05/03/2004
Número - 358

          

Francisco Simões

 

SINFONIA DE VERÃO

Quando eu vou à praia sinto um prazer imenso, entre outras coisas, em ouvir, quando as ondas escachoam, os sons de sua arrebentação. Aquele continuar, aquele moto-perpétuo pelo qual o mar se comunica conosco e com o resto da natureza. Recosto-me, fecho os olhos, e deixo a imaginação fluir nas asas da “sinfonia do mar”.

Não julgo, entretanto, como escreveu Dorival Caymi, que seja “doce morrer no mar”. Vá lá que seja uma imagem, como tantas outras, que, no devaneio poético, se explica por si só, sem justificativas que a lógica poderia exigir. Aliás, a lógica exige coerência de raciocínio, de idéias, e isto não se pode nunca impor ao poeta, pelo contrário.

Mas, ouvir e dialogar com o mar, aqui em Cabo Frio, podemos fazê-lo durante todo o ano, exceto, porém, durante o alto verão. Neste período ecoam por toda a praia os mais variados sons. Vem de cada barraca “uma sentença”, digo, uma música diferente expressando gostos variados.

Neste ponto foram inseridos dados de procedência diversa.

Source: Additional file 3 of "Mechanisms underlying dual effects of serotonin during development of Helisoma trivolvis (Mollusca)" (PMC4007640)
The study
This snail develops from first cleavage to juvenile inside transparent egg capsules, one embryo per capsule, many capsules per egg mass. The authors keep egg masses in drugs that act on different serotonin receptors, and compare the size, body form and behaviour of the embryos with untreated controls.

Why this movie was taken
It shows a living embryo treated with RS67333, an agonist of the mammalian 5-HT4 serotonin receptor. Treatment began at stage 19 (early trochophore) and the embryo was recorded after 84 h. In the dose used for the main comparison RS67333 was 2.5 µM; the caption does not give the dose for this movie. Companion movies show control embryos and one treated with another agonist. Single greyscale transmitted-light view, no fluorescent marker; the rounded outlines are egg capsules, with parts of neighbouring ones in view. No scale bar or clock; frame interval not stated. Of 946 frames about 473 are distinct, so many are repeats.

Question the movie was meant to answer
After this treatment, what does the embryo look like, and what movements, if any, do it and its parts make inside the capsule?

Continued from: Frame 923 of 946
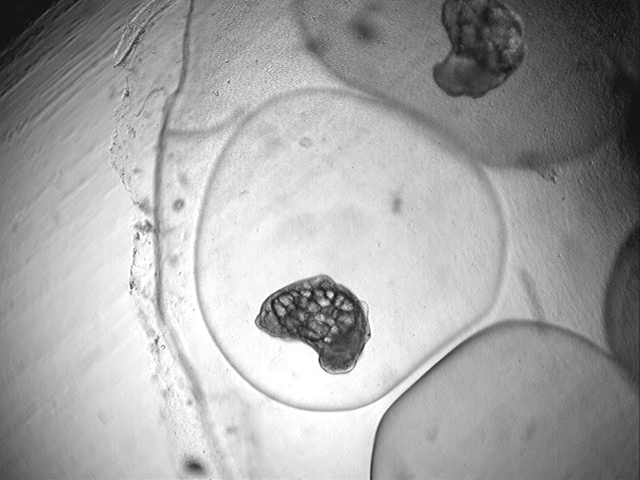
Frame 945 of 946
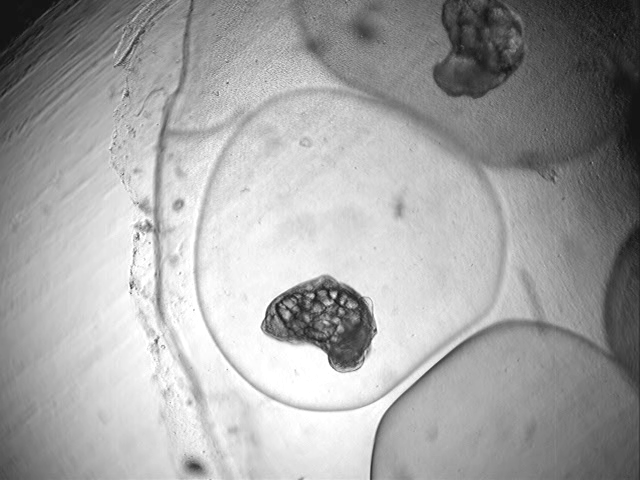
The embryo is still cruising as a stiff body, most likely on steady ciliary thrust, and nothing new happens in this short last interval. It advances only about a twentieth of its length and pivots roughly 5 degrees, about what its earlier pace predicts for so few frames. That turn nearly matches its progress around the capsule, so it adds nothing to the case for independent spin. The blurred particle keeps creeping the other way round, and the neighbour stays still.

The tip, dark lobe, back and thin-walled bulge hold their spacing, with no twitch or pulse. Across the movie, this treated embryo is a compact, notched body packed with clear, probably albumen-filled compartments, without a recognisable shell, eye or tentacle. It swims and turns as a whole, but I saw no separate movement of foot, head or mantle. So ciliary propulsion probably survives this treatment, while muscle activity is absent or too slight to see here; controls must show whether RS67333 caused this.

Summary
The treated *Helisoma* embryo swims as a stiff, bent body in its capsule fluid, most likely driven by surface cilia, which are not resolved. It follows one closed loop, about four fifths of its length across and set off-centre in the capsule, with fluid between it and the wall in every view. It turns one way at a nearly steady rate, finishing a full turn and closing the loop near frame 773, and adds about a fifth of a turn by frame 945. Its forward pace is less steady: it rises by half or more between about frames 271 and 435, then falls back by 551 while still in open fluid.

Specks sweep back along the convex side (frame 151) and leave in a wake. A blurred particle, probably the same one throughout, creeps round the capsule the opposite way, as slow return flow would carry it, so bulk flow probably does not carry the embryo. The body shows nearly the same outline and compartments after one turn (frames 1 and 781, 151 and 945), which supports a rigid body seen from changing angles over muscle bending. One neighbour glides through view; another stays fixed, though a cloud of material drifts past its flank (frames 393-435).

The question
The movie answers most of it. The embryo is compact and notched, its long axis about two fifths of its capsule's diameter, with two blunt lobes, clear, probably albumen-filled compartments and thin-walled bulges. I recognise no shell, eye, tentacle or creeping foot (frames 1, 271, 719). The whole embryo turns and glides continuously (frames 271, 489, 719, 945). I saw no separate movement of its parts, no twitch and no pulse; slow or tiny muscle movements could be missed.

Companion movies help. Untreated stage-26 embryos also have a notch, clear compartments and thin-walled lobes beside the head, so these are not drug effects in themselves. They span about half their capsule, and they change outline more as they creep or rotate. The embryo treated with 5-CT for the same 84 h has a foot, shell and eyes. So this RS67333 embryo looks smaller, less developed and stiffer, and keeps swimming instead of creeping. One embryo per movie cannot prove the cause, and without a frame interval I cannot give a speed.

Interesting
1. The view of the body changes gently and recurs once per turn, yet the opposite face never appears. A rigid body turning about one axis tilted to the line of sight would do this, with no separate roll. Its turn also matches the bending of its own path, as expected from fixed uneven thrust. Fairly sure of the recurrence, less sure of the axis. Test: three-dimensional tracking over many turns, with cilia filmed at high speed.

2. Forward pace changes by half or more while turning rate barely does. Drag from the wall alone does not fit, because pace falls again in open fluid. Separate ciliary fields may drive advance and turn, or the embryo may move partly out of the plane. Sure of the change in the image, unsure of the cause. Test: beads and high-speed imaging over each surface, before and after serotonin. The fixed neighbour, with fluid moving past it, could be compared to see whether it beats cilia but is stuck.

3. The dark leading lobe resembles the head-foot of rotating controls, which also leads and bears thin-walled lobes. The bulges here may be stunted versions of those head lobes, mantle tissue, or swollen epithelium. Sure they are attached, unsure what they are. Test: sections, shell-matrix and muscle staining, changed osmolarity, and 5-HT4 antagonists.

Em alguns casos, bem duvidosos...

Um dia, após a caminhada, eu sentara na única mesa ainda disponível na barraca do Pedro, aqui nas dunas do Braga. É o ponto de encontro de quase todos que moram no nosso condomínio. O problema é que ela estava situada bem embaixo do alto-falante que nos despejava o som agressivo-musical de uma rádio FM local. Tudo era feito aos gritos: os anúncios, o papo do comunicador, a seleção musical (?!)...

Para quem estava lúcido, tomando apenas uma geladíssima água de coco, e se julga alguém com um gosto meio refinado, embora nem tanto exigente, aquilo era uma autêntica tortura. Ainda resisti uns 45 minutos, antes, porém, de ir a nocaute fui acertar a conta, tomar uma ducha fria e encarar o caminho de volta à casa entre as nossas dunas.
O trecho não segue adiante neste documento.